Despidamos a ese padre parco, y aceptemos como madre a la poesía. Dejemos que esa literatura adolescente pierda el miedo a las emociones —la razón se ha sobrevalorado—, y que la cursilería deje de considerarse una forma menor, para empezar a estilizarla con altura.
La cursilería, que se ha asociado a la feminidad, es lo que le falta a esta literatura alimentada por machos. Hemingway ya se ha fosilizado. Busquemos la feminización de nuestra lengua.
Propongo revisar la cursilería y rescatar las cacofonías bien usadas. A practicar las aliteraciones, las anáforas, y abrazar los pleonasmos. A no asumir el neologismo como sinónimo de patología —como los manuales diagnósticos lo plantean—, sino de genialidad. A perder el miedo a los adjetivos, y marcarnos una meta más alta: aprender a usarlos. Que si nos hemos de tardar diciendo algo, tardémonos. Que extendamos la música de nuestro idioma. Que perdamos esa pretensión de lengua germana. Obliguémonos a que la demora de la enunciación valga la pena.
Y, sobre todo, rescatemos el humor. La grandeza del mismo Quijote, la obra que nos funda, es el humor.
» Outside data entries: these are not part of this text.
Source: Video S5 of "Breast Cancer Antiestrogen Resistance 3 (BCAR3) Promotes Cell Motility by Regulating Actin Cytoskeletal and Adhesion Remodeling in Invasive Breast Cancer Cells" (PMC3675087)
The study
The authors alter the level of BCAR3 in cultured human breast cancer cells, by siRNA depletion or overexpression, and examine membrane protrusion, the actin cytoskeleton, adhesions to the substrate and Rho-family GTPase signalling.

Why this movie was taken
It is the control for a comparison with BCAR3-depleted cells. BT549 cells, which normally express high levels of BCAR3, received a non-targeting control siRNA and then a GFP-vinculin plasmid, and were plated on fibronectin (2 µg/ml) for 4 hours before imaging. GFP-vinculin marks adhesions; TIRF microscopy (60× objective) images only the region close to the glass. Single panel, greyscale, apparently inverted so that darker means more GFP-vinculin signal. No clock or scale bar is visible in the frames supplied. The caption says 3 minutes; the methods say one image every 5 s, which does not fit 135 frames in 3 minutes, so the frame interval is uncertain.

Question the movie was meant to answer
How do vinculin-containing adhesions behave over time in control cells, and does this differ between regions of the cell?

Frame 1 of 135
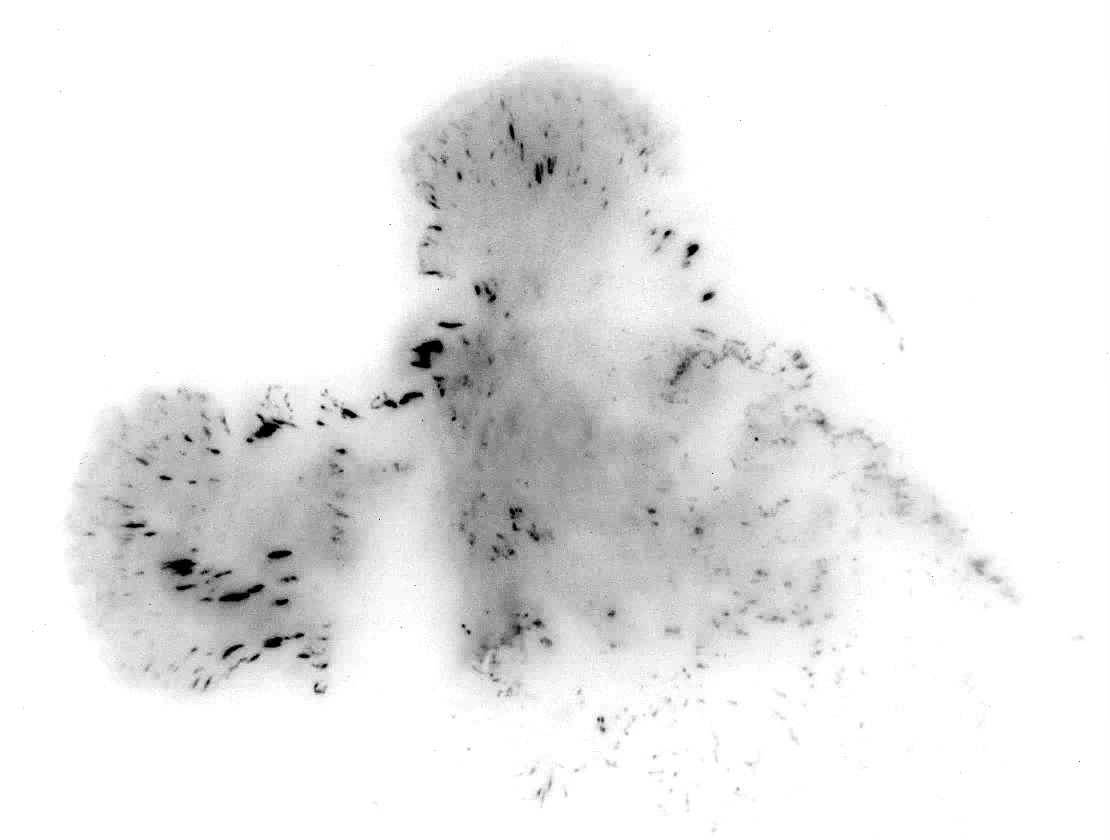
This BT549 breast cancer cell (possibly with a neighbour touching it) grips fibronectin through integrins, which talin and vinculin couple to actin. From other work, actin polymerization pushes a lamellipodium forward over small nascent adhesions. These either turn over or, as myosin pulls on talin and exposes vinculin-binding sites, recruit more vinculin and enlarge. BCAR3 binds the adhesion adaptor p130Cas and is linked to Rac signalling, so it could influence that choice. With BCAR3 intact here, the movie sets the baseline for adhesion assembly, persistence and loss in each region.

The cell has spread into at least two broad, rounded lobes that look like lamellipodia, where diffuse GFP-vinculin fills the thin cytoplasm near the glass. Fine, faint adhesions lie near their rims, with longer, vinculin-rich ones farther in, many aligned roughly toward the edge, as expected if they mature under actin pull. The largest plaques sit behind the side lobe's front and along the concave margin between lobes, where contractile bundles probably concentrate tension. Beneath the body and toward the opposite, tapering side, adhesions are smaller, weaker and scattered, perhaps a retracting or less tense region. One frame cannot show which lobes are advancing or which adhesions are turning over.

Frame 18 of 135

La posibilidad de decir lo que se quiera y como se quiera, burlándonos de nuestro fracaso ante el poder.
V
Mientras esta literatura se aburguesa, apuntando al norte, anquilosándose; pensemos en aquellos que reforman la lengua con una intención de saborear nuevas palabras, con un disfrute del idioma que una vieja tradición literaria no les permite.
Aquellos que toman una “caja” y la vuelven risa, que toman el “gonorrea” para contraerlo y convertirlo en vocativo, que toman el “parche”, ese que unía telas, para hacer de parchar un verbo de reunión. Porque la lengua se expande con las travestis y las señoras, los campesinos y pandilleros, los niños y los presos; quienes doman, moldean el idioma a su medida, y no al de la Academia. Remedar este placer por la lengua puede asomar nuevos horizontes para nuestra literatura.
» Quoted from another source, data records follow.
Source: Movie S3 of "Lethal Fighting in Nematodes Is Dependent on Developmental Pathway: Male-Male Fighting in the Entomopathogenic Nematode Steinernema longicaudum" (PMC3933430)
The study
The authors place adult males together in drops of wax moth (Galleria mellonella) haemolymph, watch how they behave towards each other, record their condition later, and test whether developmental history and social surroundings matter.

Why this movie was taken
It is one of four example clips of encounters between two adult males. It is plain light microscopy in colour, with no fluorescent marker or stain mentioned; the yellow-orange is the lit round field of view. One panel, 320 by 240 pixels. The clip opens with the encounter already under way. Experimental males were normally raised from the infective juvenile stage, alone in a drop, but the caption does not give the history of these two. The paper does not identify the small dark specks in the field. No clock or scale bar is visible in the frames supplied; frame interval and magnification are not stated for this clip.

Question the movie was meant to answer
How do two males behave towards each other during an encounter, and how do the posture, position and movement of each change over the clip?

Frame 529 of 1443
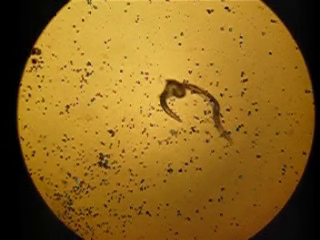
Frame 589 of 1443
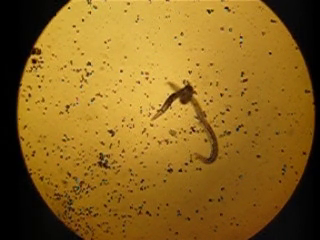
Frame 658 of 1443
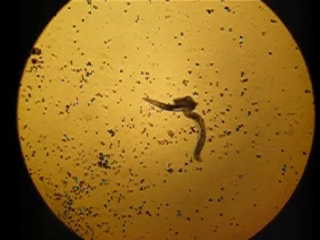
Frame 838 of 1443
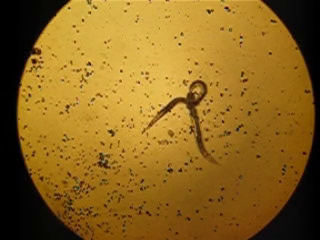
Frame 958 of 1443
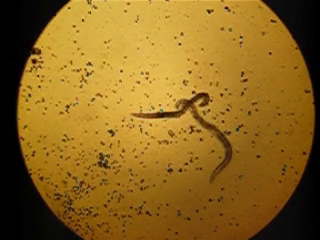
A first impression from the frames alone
The first grip reverses: the male held at the start ends up curled around his opponent, and the swap may happen before the first coil opens. Seen: until about 618 a short end of the later swimmer projects through the other male's compact coil. By 700 the coil is an open-centred ring with a dark core at its base. By 838-865 the core lies at or outside the rim while the ring is still nearly closed. By 906-958 the core resolves as the swimmer's own curl across the opponent's body. Inference: only a short hind end needed to come free, so he may have withdrawn his tail from a still-closed ring around 618-700, during the S-bend and roll near 658, and gripped back. The ring opening at 874-916 would then follow his escape rather than cause it. The background does not describe a counter-grip. The alternative is that both tails were interlocked from the start.

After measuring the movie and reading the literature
Gripped male worm turns the tables, as published
In one filmed fight, a male worm held by a rival's tail coil ends up coiled around that rival, who is left nearly still; the paper's own caption already describes this as a successful counterattack.

Two male Steinernema longicaudum are locked by their tails when the clip opens. In frames 1-25 the left male's tail forms a tight coil around the right male, whose short hind end sticks out beyond it. By 880-990 the arrangement is the opposite: the right male's tail is curled over the left male's body, and the curl stays with him as he pulls away at 1000-1012. The reversal is real in this one encounter, 1 of the paper's 4 movies.

What could not be shown comes first among the caveats. No automatic trace separates the bodies at the crossing. Both measurements of ring closure failed, one of them in frames where a gap is plain to the eye. Spicules are not visible, so the means by which either male was weakened is untested.

Two details of the first reading need correcting. The swap was not the right male's first grip: from about 52, clearest at 58-76, a loop of his tail lies around the captor's coil. The males then return to a one-sided hold, with his tip free at 340-358 and 433-616. And the coil becomes an open-centred ring by 622, not 700. Part of that change is perspective, as the coil turns from edge-on to face-on.

Did he escape a closed ring? A close-up of 700-907 argues against being sure. His curl moves from inside the ring's base (700-766) to its left side (772-802), then lies between the captor's tail tip and body (808-844), and is beside the ring from about 850. His own curl fills the place where a gap would be, so the ring may already have been an open hook. I put the reader's order at about 30%.

The left male's front end falls from 23-32 in motion score at 541-630 to about 5 after 961 and 2.6 at the end. But he had already slowed by 631-700 and moved again at 841-901, and the right male also slowed, to 4-5, before recovering. The scores mix activity with displacement, so they do not prove that the second grip caused the stillness.

None of S1, S2 and S4 shows the full reversal; in S4 tails entangle but the first victim loses.

The paper already says the main things. Its caption, 'Successful counterattack', gives the first grip, the entanglement, the hold by the left worm, the change at around 40 seconds, the feeble victim and the departing victor; its text says counterattack can bring release and paralysis. Only the order of exit and opening is unreported, and it remains unresolved. Low interest.

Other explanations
1. Tails interlocked throughout, no swap: about 7%. For: swimmer's loop at 58-76. Against: free, mostly straight tip at 1-25, 340-358 and 433-616. Partly true in that an earlier interlock came and went.

2. The dark core is the left male's own coil: about 3%. Against: continuous with the swimmer at 880-990 and leaves with him.

3. The left male loosened first and the swimmer slipped out of an open hook: about 55% for the causal order. For: open-centred ring from 622-640, left male already slower at 631-700, exit between tip and body. Against: he still moves at 841-901.

4. Perspective: the coil turns from edge-on (616) to face-on (622), so a straight tail can look like a dark core. Probably true for part of 619-700, so withdrawal cannot be dated there. It does not explain the separate curl at 880-990.

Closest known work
PMC3933430 (source; the only paper opened): same clip and same sequence of coil, entanglement, hold by the left male, reversal and feeble victim. All that is left is the order of tail exit and ring opening, which is unresolved here. PMC5605659 and PMC11765674 (Anastatus wasps, not opened, search results only): lethal male combat in insects, no tail grip. Six searches gave no other report of a grip reversal in nematodes.

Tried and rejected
Enclosed bright area at three thresholds as a clock of ring opening: breaks with faint gaps, tilt and a static speck. Rim-gap scan: non-monotonic, reads 0 degrees at 871-898 where a gap is visible, so it failed on a case that can be seen and is not counted for either side. Background-subtracted masks did not separate the two bodies at the crossing, so no automatic midline trace; identity rests on frame-by-frame viewing. A zigzag mark inside the ring at 766-850 keeps its place near x 196, y 94 and is taken as debris, not an organ. Frame rate could not be read from the files.

Y con toda su paradoja, busco en el pasado alguna semilla que prometa germinación de futuro. Si he de inscribirme a una tradición quiero que sea la que Lope de Vega anota en su Arte nuevo de hacer comedias en este tiempo, y superar las normas del pasado buscando un nuevo camino. Arrastrar nuestra forma de contar historias a nuevos límites.
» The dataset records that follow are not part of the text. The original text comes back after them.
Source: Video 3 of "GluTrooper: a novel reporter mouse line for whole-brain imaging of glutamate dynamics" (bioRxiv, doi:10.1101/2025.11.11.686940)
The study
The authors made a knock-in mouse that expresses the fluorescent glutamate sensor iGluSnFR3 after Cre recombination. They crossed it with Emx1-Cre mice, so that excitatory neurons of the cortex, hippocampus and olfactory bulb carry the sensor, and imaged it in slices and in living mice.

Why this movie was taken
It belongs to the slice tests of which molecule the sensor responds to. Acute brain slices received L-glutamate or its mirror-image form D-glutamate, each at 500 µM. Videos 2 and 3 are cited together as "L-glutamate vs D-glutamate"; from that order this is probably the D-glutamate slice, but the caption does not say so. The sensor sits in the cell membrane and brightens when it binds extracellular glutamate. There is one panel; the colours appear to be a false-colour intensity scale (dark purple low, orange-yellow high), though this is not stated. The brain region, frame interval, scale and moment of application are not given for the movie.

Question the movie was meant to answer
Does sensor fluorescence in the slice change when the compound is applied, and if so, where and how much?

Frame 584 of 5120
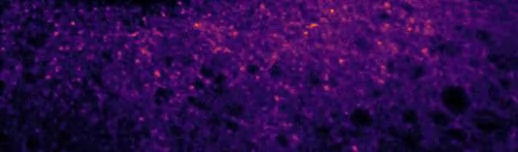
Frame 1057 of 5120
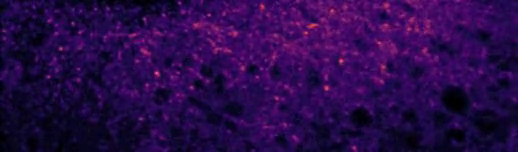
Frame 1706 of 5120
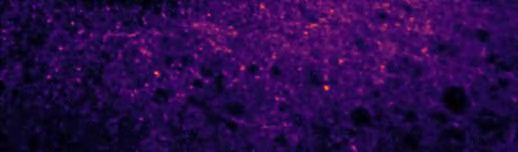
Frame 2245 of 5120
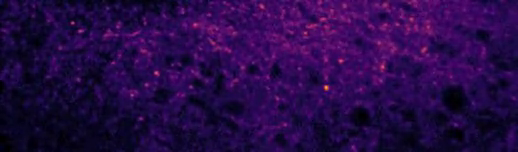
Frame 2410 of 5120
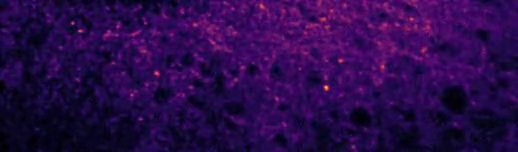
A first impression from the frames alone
Brief rounded glutamate-like clouds in a slice with no marked stimulus. About 19 diffuse bursts stand out in the notes. Examples are frames 55, 766, 1279, 1504, 2368, 3349 and 4276. Most reach about 1.5 to 4 times local level, spread across many bright and dark neuropil points, and fade within about 9 to 18 frames. The background does not mention them. One bouton is an unlikely source for clouds up to the width of the largest dark gap. In other work, plume-like glutamate events have been described in mouse cortex, notably with impaired astrocytic clearance. Whether these are the same is inference, because frame interval, scale and region are unknown. Synapse clusters, glia or injured processes at the cut surface could each be the source.

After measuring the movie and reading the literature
Spontaneous glutamate clouds in slices, already shown by authors
In one brain slice, 29 detected flashes of glutamate-sensor light, typically about 10 micrometres across and mostly about a second long or less, occur both before and after D-glutamate arrives; the authors show the same kind of event in another slice, and what releases the glutamate is untested.

What cannot be tested comes first: the movies contain no release blockers, reference channel or non-binding sensor, so neither the source nor the mechanism of these events can be determined.

What is seen is real. After inverting the colour scale, a detector finds 29 local brightenings and no darkenings of the same size, start and end frames excluded. All eight frames I checked by name are present. The bursts are rounded, with a median width of about 10 µm and a maximum of 18 µm, using the scale bar of Fig. 2D, which shows this field. Fifteen of 29 exceed 1.5 times local brightness, somewhat fewer than the first reader implied. Most last about a second or less, taking a frame rate inferred from Fig. 2E.

They are not tied to D-glutamate: 11 of 29 precede the field-wide rise, as expected by chance (p 0.58).

One measurement counts against the exact number. Nine of 29 bursts fall within 30 frames after a compression refresh, where 3.5 are expected (p 0.005), though the whole cycle shows no bias. Compression may alter which weak bursts are visible; it does not account for the largest, several of which lie far from a refresh.

Video 1, the authors' spontaneous recording, holds 166 merged events. Its large clouds stay in place (0.6 px shift, 49 measured) and decay within about 12 frames; 37 of 46 shrink towards a core. Events share sites more often than random positions, although uneven sensor labelling could contribute. The same recurrence test in Video 3 is not significant (p 0.08). Video 2 shows one similar edge event but is mostly black or saturated; the in vivo movie shows none clearly. Cloud texture does not follow baseline sensor brightness, which gives no support to a sensor origin but is a weak test in compressed data.

The best explanation is spontaneous local glutamate release spilling over many membranes. So wide a volume holds hundreds of synapses, so one bouton is unlikely; this is inference. Groups of synapses, astrocytes and injured processes remain equally open, and a non-glutamate fluorescence change is not excluded.

The authors already report patches with spontaneous fluctuations and plot brief and prolonged examples in Fig. 2B. What they leave out is that such events also occur in the D-glutamate slice, which Fig. 2E-F average away. The nearest other paper opened, PMC10550825, studies chiefly evoked astrocyte hotspots with the source tested. The plume papers could not be opened, so that comparison stays untested.

Verdict: real, seen in two slices, already displayed by the authors, and of unknown source.

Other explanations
1. Drifting debris or bubbles, about 4%. For: none found among bright events. Against: large Video 1 clouds rise and fall in place (0.6 px, 49 detections); the one obvious foreign object there is dark (frames 484-502).
2. Compression or display artefact making the large clouds, about 2%; higher for the weakest bursts. For: 9 of 29 shortly after refresh frames. Against: no bias over the full cycle, several of the largest (55, 163, 2368, 3349) are 55 or more frames after a refresh, graded decay in Video 1, and the authors plot such events.
3. Non-glutamate change in sensor or tissue fluorescence (pH, swelling, flavin), about 9%. For: no control channel, no texture match. Against: large, fast, reversible signal (inference).
Possible glutamate sources, none tested or preferred: many synapses or one axon arbor firing together; astrocytes; processes injured by slicing. D-glutamate as cause is unlikely: 11 of 29 precede its rise and Video 1 has them without it.

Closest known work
Nearest: the source preprint (opened), same event type in another slice. Left as new: only that they also occur in the D-glutamate slice, with approximate counts and sizes.
PMC10550825 (passages read): subsecond astrocyte glutamate hotspots in hippocampal slices and mouse visual cortex; same: local glutamate events; differs: chiefly evoked, synaptic blockers used, source tested.
PMC5114608 (passages read): local spontaneous iGluSnFR fluctuations near amyloid plaques in vivo, low in wild type; differs: disease model, not discrete clouds.
PMC11407764 (passages read): slice iGluSnFR after chemical ischaemia; evoked transients and resting surges, not clouds.
PMC5637115 and PMC10250197: listing only, not opened.
'Glutamate plume' papers in migraine-model mice are a lead from memory only: an article id I guessed was not in the open collection and searches did not return them.

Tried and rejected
Texture test: r about 0, no support. Negative control: 41 darkenings at first, 0 after excluding start and end frames. D-glutamate effect: none (p 0.58 and 0.26). Compression phase: my earlier statement that bursts do not follow the refresh was too strong; there is an early-phase excess (p 0.005) but no full-cycle bias. Recurrence: significant in Video 1 after merging, not in Video 3 (p 0.08); random positions ignored expression density, so uneven labelling could contribute. The shrinking core could partly reflect the display scale. Video 4 test crude, dominated by edge and whole-field changes. Event rates of Videos 1 and 3 not compared (different sampling and display). Frame-by-frame kinetics in Video 3 not measurable. Last search refused.

Las academias deben existir como apoyo, como búsqueda de conocimiento, no como yugo cultural. Ese afán de poner nombre a las cosas para reglamentarlas, para dominarlas y para ejercer poder sobre ellas es una fantasía autoritaria. Recordemos a Foucault: “Donde se ejerce el poder hay resistencia”. Esa resistencia tendría que ser la literatura.